What to produce :: Each line below from the line with "Frame 205, 34.2 h" to the line with "Frame 305, 51.0 h" must be copied exactly, including those two, and no picture may appear in the copy.

(Dataset records)
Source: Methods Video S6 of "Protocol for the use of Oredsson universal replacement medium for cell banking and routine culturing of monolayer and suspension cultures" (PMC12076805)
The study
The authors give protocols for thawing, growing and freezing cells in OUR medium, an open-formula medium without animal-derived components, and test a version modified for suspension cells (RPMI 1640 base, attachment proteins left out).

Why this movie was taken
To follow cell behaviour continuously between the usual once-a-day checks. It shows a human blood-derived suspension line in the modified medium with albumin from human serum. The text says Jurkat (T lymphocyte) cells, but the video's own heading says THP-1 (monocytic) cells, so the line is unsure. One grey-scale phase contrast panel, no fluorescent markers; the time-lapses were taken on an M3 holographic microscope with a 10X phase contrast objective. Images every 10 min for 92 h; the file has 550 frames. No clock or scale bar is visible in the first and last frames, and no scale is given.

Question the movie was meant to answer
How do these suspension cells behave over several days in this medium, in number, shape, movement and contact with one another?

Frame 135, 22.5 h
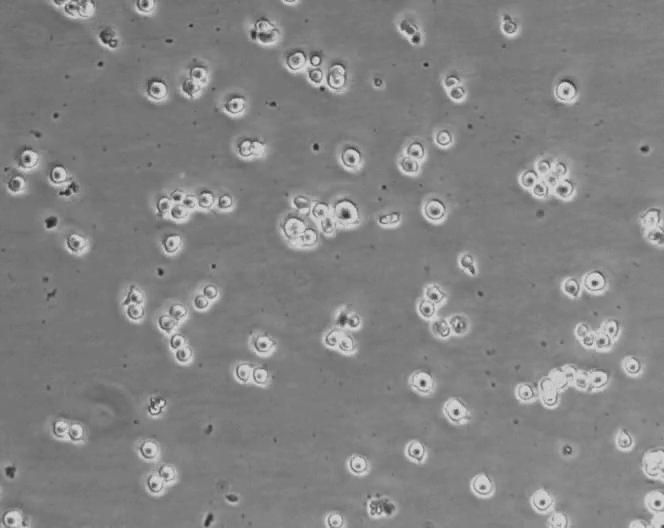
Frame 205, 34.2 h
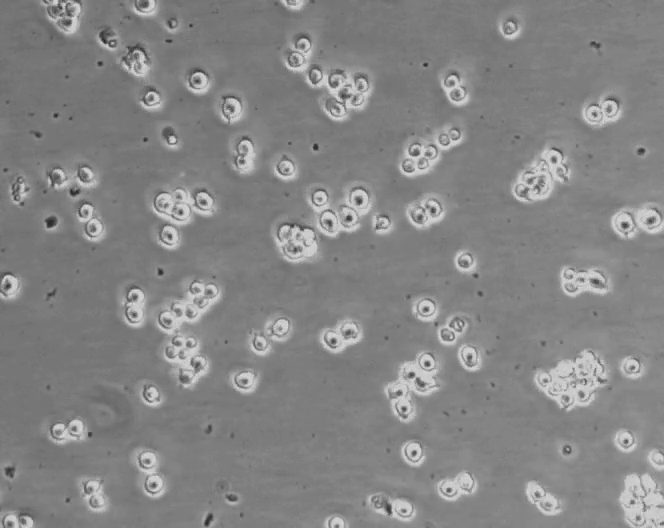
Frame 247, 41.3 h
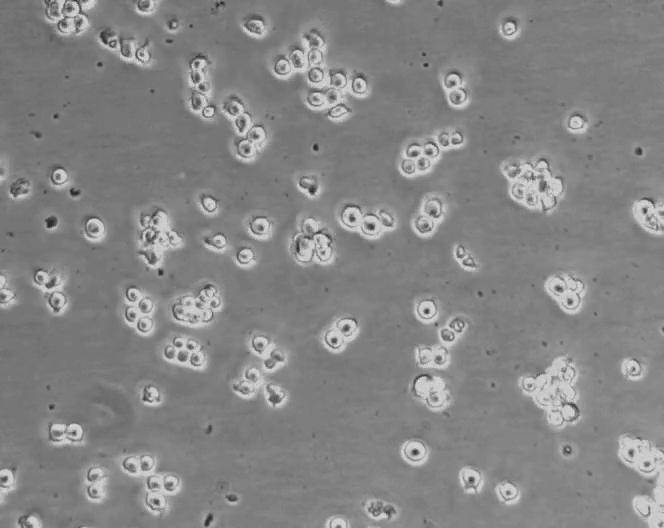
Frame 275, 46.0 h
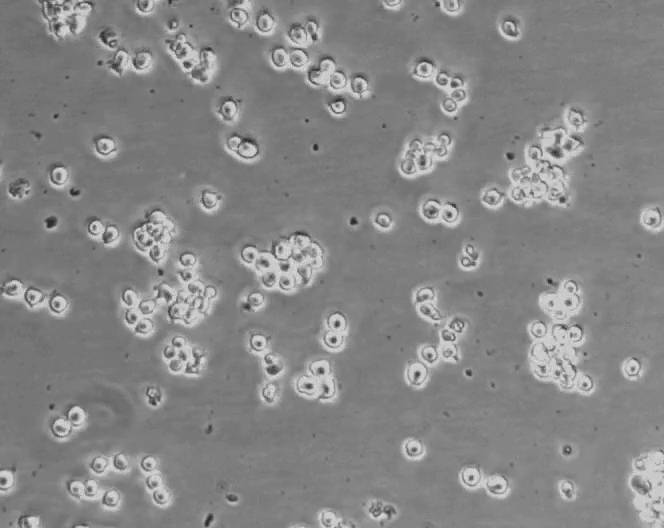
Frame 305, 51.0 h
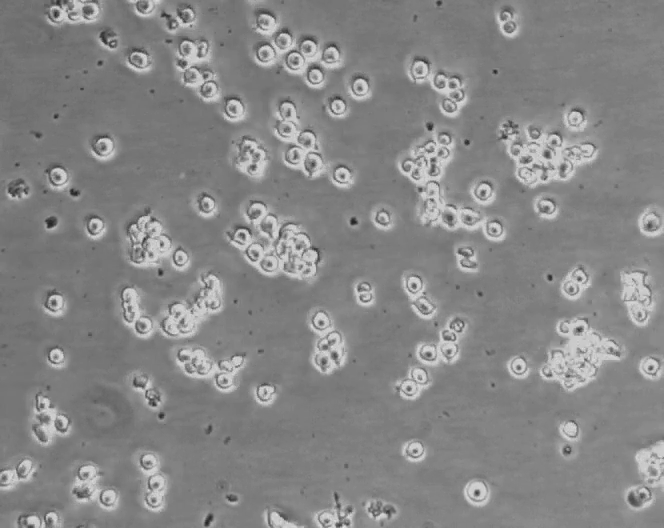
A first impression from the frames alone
A fragmented cell becomes round and haloed again for many hours before finally collapsing. Seen: an intact cell turns granular and lobed by 21.0 to 22.5 h and is still lobed at 23.5 to 26.2 h. It is more compact by 28.9 h, and from about 34 to 42 h it is a single round, haloed body that looks much like a small intact cell. It is dark and shrunken by 44.7 h. The notes treat this as one persistent remnant and do not explain the rounding. Inference: apoptotic-type blebs may have retracted in a temporary recovery, resembling anastasis (recovery after apoptosis starts). Secondary swelling of a dead cell, or a living cell settling on the remains, would also fit.

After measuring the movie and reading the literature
Dead cell partly rounds up, then collapses
One cell that broke into lobes became somewhat rounder and brighter for about nine hours without moving again, then collapsed abruptly; this fits remains of a dead cell swelling or merging and then bursting better than a cell coming back to life, but no death stain was used to test it.

The first reader saw a cell that fell apart, seemed to become a round haloed cell for many hours and then collapsed, and wondered whether it had briefly recovered. No caspase, annexin or dye signal exists in this movie, so whether the object was dead, and when its membrane failed, cannot be tested. What follows concerns one cell: 1 of 6 lobed remnants followed here, or 1 of 3 whose lobing was seen.

A motile haloed cell throws out lobes at frame 120, about 20 h, and becomes a compact remnant. Followed every 10-20 min to frame 279, it is one object; living cells pass close and leave. Repeated frames and field-wide focus or light changes are excluded.

Around frames 195-205 it becomes rounder, larger and brighter. With a local background, area goes from 369 to about 480 pixels (intact 544) and bright pixels from 84 to 117 (intact 160). With a field-wide background the rise, from the earlier window 161-185, is only 87 to 106, so the recovery is modest and depends on method. A notch and dark spots remain at full zoom. The image is nearly frozen (correlation 0.98-0.99), like a dead grape-like remnant and unlike most living single cells (median 0.875), although 2 of 22 living cells were as still. At frame 256 half the bright signal goes within 10 min, most of the rest within two hours, and it does not return.

The exact sequence is not repeated in mmc6. One cell there roughens and darkens, becomes smooth and bright, stays still, fades and then balloons; related, but with a different beginning and end. A second look-alike failed measurement. In the main movie the other five lobed remnants never rounded.

The best explanation, at about 0.75, is that the lobes of a corpse partly merged or swelled while the membrane held, and the membrane then failed: secondary necrosis. A quantitative-phase study states this course: apoptotic bodies fuse in medium, and the post-apoptotic body cracks with a steep fall in mass when no phagocyte removes it (PMC6994697). Turning or re-settling of an unchanged remnant could explain part of the rounding, but not the permanent collapse. Anastasis restores form and migration once stress is removed (PMC5655817); neither is seen here.

The source paper reports growth and doubling times for these lines; text, Figure 2 and the supplement do not mention dying cells. All that is left as new is the timing in one untreated cell. I score it low.

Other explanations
1. Temporary recovery (anastasis), about 0.05. For: brightness and area partly return (0 of 6 remnants regained movement or an intact look). Against: frozen shape and persistent notch. Recovered cells in the literature regain a relatively normal morphology after the stress is washed out and become migratory (PMC5655817). A failed attempt without movement cannot be excluded.
2. A living cell settling on the remains, <0.01: uninterrupted sequence, no merger.
3. Turning, re-settling or local change of height of an unchanged remnant, as sole cause of the rounding, about 0.15. For: a sudden 2-3 px shift and new view at frames 185-187, and a rise of only about 20% in bright pixels with field-wide background. Against: the change at 195-205 is gradual with little shift (2-4 px), and field-wide sharpness is steady. It would not explain the permanent collapse.
4. Movie artefact (repeated or spliced frames, display change), <0.02.

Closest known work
Nearest: PMC6994697 (opened, passages), quantitative-phase time-lapse of cell death, stating that apoptotic bodies fuse in medium and the post-apoptotic body cracks into secondary necrosis with a steep mass fall. Same: the proposed sequence. Differs: true phase mass. Left as new: only the timing (about 9 h rounded, about 23 h lobing to collapse) in one untreated suspension cell.
PMC6288192 (opened, passages): Jurkat and THP-1 apoptosis going on to secondary necrosis; induced death, DIC over 4 h, no late rounding in the passages read.
PMC12401683 (opened, passages): NINJ1 and stability of apoptotic bodies; mechanism only.
PMC9047449 (opened, passages): phase features of apoptosis and necrosis over 2-4 h.
PMC5655817 (opened, passages): anastasis; cells regain form and migrate.
PMC8720079, PMC12697764, PMC5216131 (search results only): secondary necrosis and gasdermin E.

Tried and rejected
Arrival of a second cell (rejected). Repeated or spliced frames (none). Field-wide focus or brightness change (none). Automatic search for immobile bodies: finds the target, so it works on a known case, but much of what it returned in mmc6 is fixed debris; used only to pick examples, so no rate for mmc6. Re-brightening in other main-movie remnants: absent in 383,510 (80 falling to 52-56 bright pixels apart from one window of 149 with a passing cell), 24,190 (27 to 12), 594,268 (55 to 31) and 548,322 (50-65); 508,138 fluctuates (12, 41, 13, 40, 82), with solidity 0.74-0.79 throughout, so not rounded. Lobing was seen for 383,510 and 24,190 (already dark before); the other three appeared as remnants. My first reading that mmc6 cell 261,211 repeats the event is withdrawn. Body at 50,650 in mmc6 arrived as a mobile cell and its segmentation is spoiled by debris; not counted.

Task output ::
Frame 205, 34.2 h
Frame 247, 41.3 h
Frame 275, 46.0 h
Frame 305, 51.0 h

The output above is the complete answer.